Please see the attachment.

Author Response File: Author Response.pdf

Reviewer 2 Report

Minor Comments. 

Page 1, lines 5-6 and 19-28.

The way how the abstract is written makes impression that the Hemophilia Treatment Centers deal with only abnormalities due to development of anti-FVIII antibodies in humans. In particular, such is immediately felt upon the reading of the title and abstract. I suggest modifying the abstract (or/and title) to achieve a balance between the center naming and first part of the abstract text which are the most discrepant.  

 

Page 2, line 55.

It is recommended to state why the development of anti-FVIII non-neutralizing antibodies is harmful for hemostasis. In particular, upon the binding, the plasma clearance of such complexes is likely faster that decreases the efficacy of FVIII replacement therapy. Respective reference(s) should be provided.

 

Page 2-3, lines 99-100

“In the course of HIPS study”. There is no need in the word “study”, as it was already meant under HIPS.

 

Page 3, line 130

Is should be spelled out the abbreviation of “CMV pp65” and explained why it was chosen as a model antigen. 

 

Page 5, line 176.

Please correct the formatting (left margin).

 

Page 6, line 194-195.

Amounts of the stimulation compounds should be provided. In particular, such is important for CMV pp65 mimicking stimulation by FVIII in real experiments.

 

Page 6, line 223.

(i) Please provide a short description of oligo primers (gene specificity) used for qPCR (is it TaqMan FAM probes?). Not all readers understand this. (ii) Please spell out the genes IFN-γ, GUSB and YWAHZ (products) names and briefly explain why two latter ones were used.

 

Major Comment.

Through the whole paper, it is assumed that if an operator is successful in mastering the assay with the model antigen CMV pp65, instead FVIII, the assay will work in his/her hands. However, such assumption may be incorrect as FVIII is a “tricky” protein. Therefore, I believe that the training protocol should be validated by inclusion of the arm with FVIII antigen. If it is demonstrated that the FVIII-specific assay performs equally with CMV ppp65-specific assay in hands of several (5-7) operators, then such approach will be considered validated, and the protocol would be justified. However, if the authors already performed such validation in their previous work, this needs to be clearly stated (in Introduction) and mentioned in Discussion.
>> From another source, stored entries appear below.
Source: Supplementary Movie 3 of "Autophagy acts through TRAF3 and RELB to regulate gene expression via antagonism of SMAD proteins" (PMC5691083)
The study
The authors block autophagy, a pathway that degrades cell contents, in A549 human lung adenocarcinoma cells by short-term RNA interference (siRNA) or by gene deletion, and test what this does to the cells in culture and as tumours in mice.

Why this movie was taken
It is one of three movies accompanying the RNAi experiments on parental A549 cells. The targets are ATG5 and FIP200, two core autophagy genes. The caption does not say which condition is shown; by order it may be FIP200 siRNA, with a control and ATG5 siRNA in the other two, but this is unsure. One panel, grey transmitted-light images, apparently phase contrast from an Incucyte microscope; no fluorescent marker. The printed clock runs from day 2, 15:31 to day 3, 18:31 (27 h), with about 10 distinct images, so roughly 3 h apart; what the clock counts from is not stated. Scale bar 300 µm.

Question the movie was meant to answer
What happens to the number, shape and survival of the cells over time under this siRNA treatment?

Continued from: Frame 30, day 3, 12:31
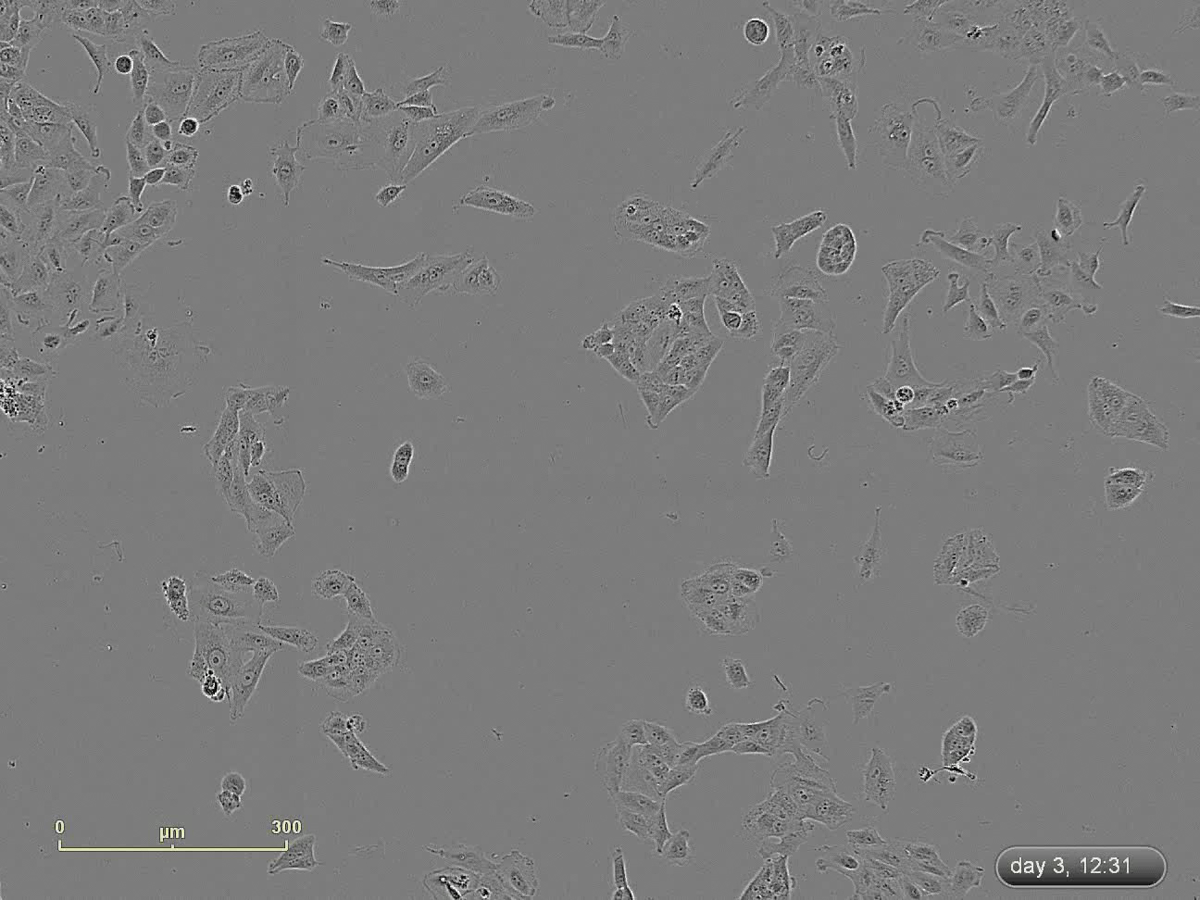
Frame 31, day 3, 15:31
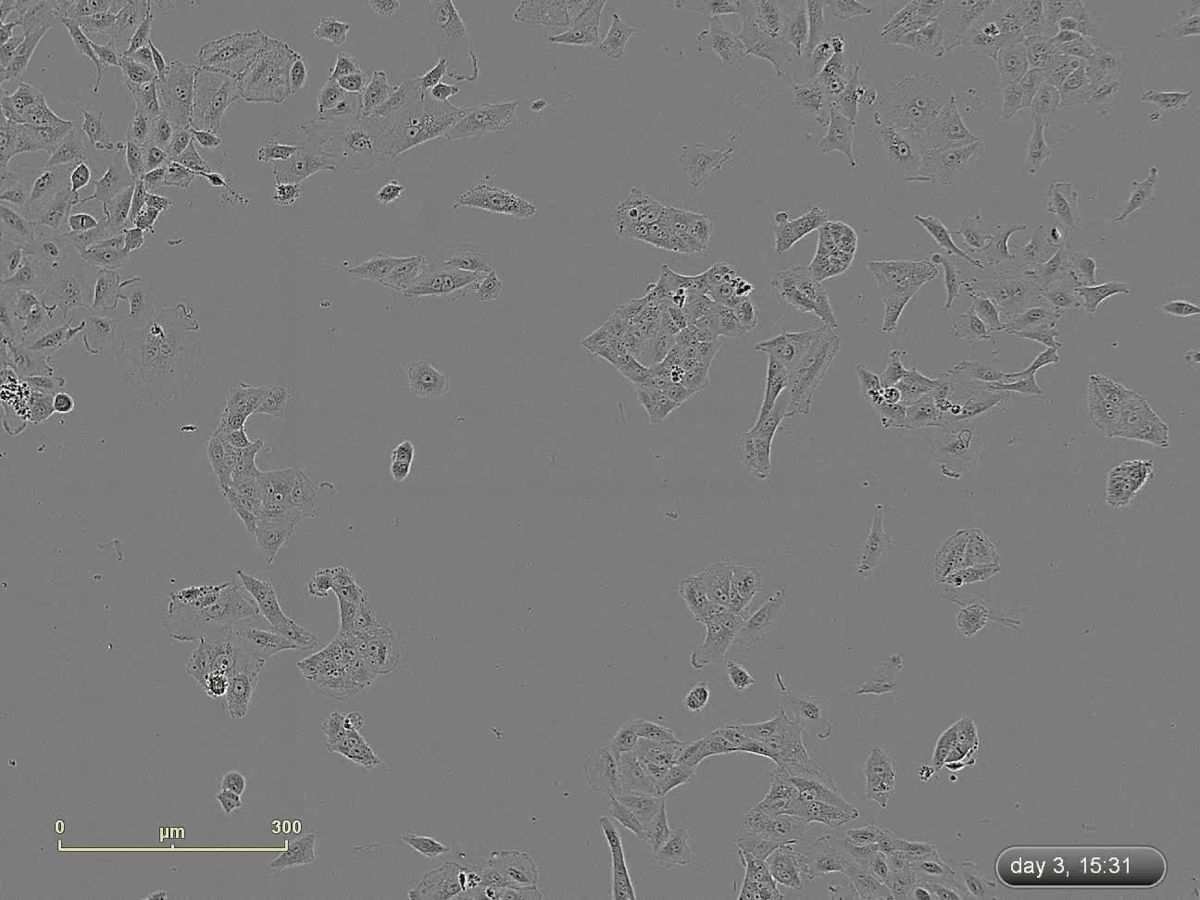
The A549 cells are still entering and leaving mitosis. In the left-hand epithelium a lens-shaped cell now holds a sharp dark bar, probably a metaphase plate, and a new sphere has rounded up near the left edge, against the persistent beaded mass. The spheres beside the upper-left knot and at the top-centre cluster have given way to flat cells, as expected if they divided.

The knot itself has relaxed into spread or elongated cells, so its contraction was temporary, though one cell there is thin and trails beads, probably retraction remnants. The island below has regained a continuous sheet with smooth, inward-curving free edges, like the arched bridge at lower centre. Such edges suggest tension, probably from actomyosin bundles. The compact dome colony beside the central island, isolated until now, has touched a neighbour above and the strip below, and its facing margin curves in between them.

The dense beaded sphere is gone from its place. It probably detached, but a blebbing body now nearby could be it, or a retracted neighbour. New beads crowd one corner of the central island, so scattered loss may continue, without collapse.

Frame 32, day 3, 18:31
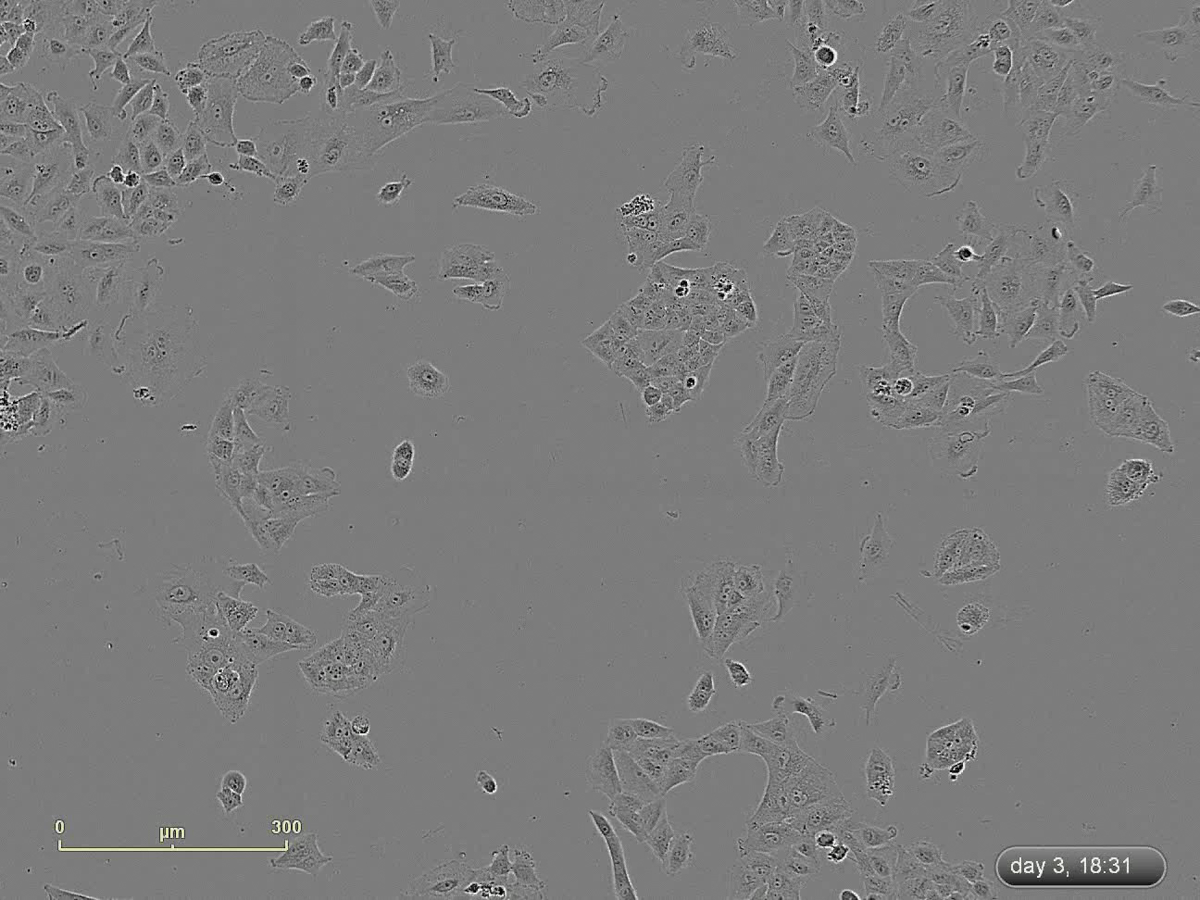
The A549 cells are still dividing, attaching and moving at the end of the movie. In the left-hand epithelium, the cell with the metaphase plate and the sphere near the left edge have both given way to flat cells, as expected after completed divisions. Two small, rough, rounded bodies now sit together higher in that sheet, perhaps new daughters, though blebbing cells could look similar.

The dome colony, compact and bright-edged since day 2, has flattened into a sheet continuous with the strip it touched three hours ago, so contact with spread neighbours probably let its cells spread. Cells to its right form a curved bridge. The blebbing body near the upper-left knot's edge has given way to a flat cell, so it was probably a retracted neighbour that re-spread. The beads at the central island's corner have condensed to a few bright bodies in a continuous sheet, as the earlier granule heap did, which fits clearance of a dying cell but does not exclude recovery. The small island above now has a beaded heap at one edge, possibly a new death.

The compact two-lobed body still has not spread or separated. Over 27 hours the area covered by cells has roughly doubled, so growth and spreading outweigh scattered loss, but without the matching control I cannot tell whether siRNA slowed growth, and autophagy loss is not visible.

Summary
A549 lung cancer cells adhere, spread, round up to divide, and re-attach as epithelial islands. Autophagy would normally recycle their proteins and organelles; this movie follows the cells after siRNA probably aimed at that pathway, without showing autophagy itself.

On day 2, 15:31, cells were sparse singles and small islands, several in apparent metaphase. By 18:31 those mitoses had ended, two leaving flat cells and one a lobed body that stayed compact to the end. A single cell that rounded by 21:31 was a flat pair by day 3, 0:32. Rounding and re-spreading continued throughout. Many knobbly, blebbing cells flattened again, so blebbing often reflected weak adhesion and contraction.

From day 3, 3:31, migration joined, loosened and rejoined islands. At 6:31 a granular heap, probably an apoptotic cell, appeared in the central island, and by 9:31 it had shrunk within a continuous sheet; a larger beaded mass at the left edge, in view from 0:32, was never cleared. By 18:31 the left and upper-right groups were much denser, and a dome-shaped colony had flattened after meeting its neighbours.

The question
The movie answers partly. Cell-covered area rises from about 17% to 37% of the field in 27 h. It doubles equally away from the field edges, so entry across them is not the main cause, but spreading adds to area and I did not count cells. Shape stays mainly flat and epithelial, with reversible rounding, blebbing and elongation. Most cells survive; the strongest candidate deaths are the heap and the fragmented lower-right sphere at 6:31, and no collapse follows. The treatment shown therefore does not stop division or kill the population within 27 h. Covered area also roughly doubles over the same clock hours in Supplementary Movie 2, but which condition each movie shows is not stated. The authors' supplementary text discusses a growth defect for these experiments; without the identified control and proof of knockdown, this movie alone neither shows nor excludes one.

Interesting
First, cycling is uneven. The isolated spindle above the elongated strip stays one cell for all 90 h on the file's clock, which starts at day 0, and a small round single below the strip stays one cell from at least day 2, 3:31, while islands fill. This could mean quiescence, contact-dependent growth or uneven transfection. I am confident of the persistence, unsure of the cause; a FUCCI cell-cycle reporter with single-cell LC3 or p62 staining would test it.

Second, one cell beside the left epithelium flattens enormously by day 3, 6:31 and stays so at 18:31 without visible division, with two nuclei apparent by 15:31. A bead-topped round body met it on day 2, 15:31, so it may be binucleate, senescent, fused or two overlapping cells. I am moderately sure of the behaviour, and the cause is a guess. Membrane and DNA labels, p21 and senescence-associated β-galactosidase would help.

Third, blebbing often reverses: that same small round single is knobbly at day 2, 15:31 and flat by 21:31. It could be slow re-attachment or a survivable stress. I am fairly sure of reversal; caspase-3/7 and annexin V imaging at shorter intervals, with and without ROCK inhibition, would separate it from apoptosis.

Fourth, spreading after mitosis is uneven: of three apparent metaphases at day 2, 15:31, two gave flat cells within 3 h, while the third became a compact two-lobed body that had not spread 27 h later. In MCF10A cells, losing ATG5 or FIP200 increased spreading on fibronectin and slowed directional movement (PMC7417463), so poor spreading is not the simple expectation. Uneven adhesion or failed separation are guesses; nuclear, membrane and paxillin markers would test them.

In any case, this matter should be substantially discussed in the Discussion (page 11).

Author Response

see attachment

Author Response File: Author Response.pdf

Reviewer 3 Report

The authors describe a training and qualification programme for 39 operators from 15 clinical sites to enable PBMC isolation and gene expression studies to be performed from a variety of geographical locations. This is important as standardization and validation of testing at different locations allow for recruitment of higher numbers of patients, important in rare diseases such as haemophilia. A particular strength of the study is the emphasis on small volume samples of importance in studies involving very young children. The manuscript is well-written with detailed technical descriptions and references. I have 2 minor comments for the authors to address:

1. Following the initial qualification, will there be regular quality assessments and at what intervals?

2. Are there plans to expand the number of reference laboratories and qualified centres beyond Europe and North America so that additional information from different ethnic groups are captured?

Author Response

see attachment

Author Response File: Author Response.pdf

Round 2

Reviewer 2 Report

Thank you for addressing my previous comments and explanations.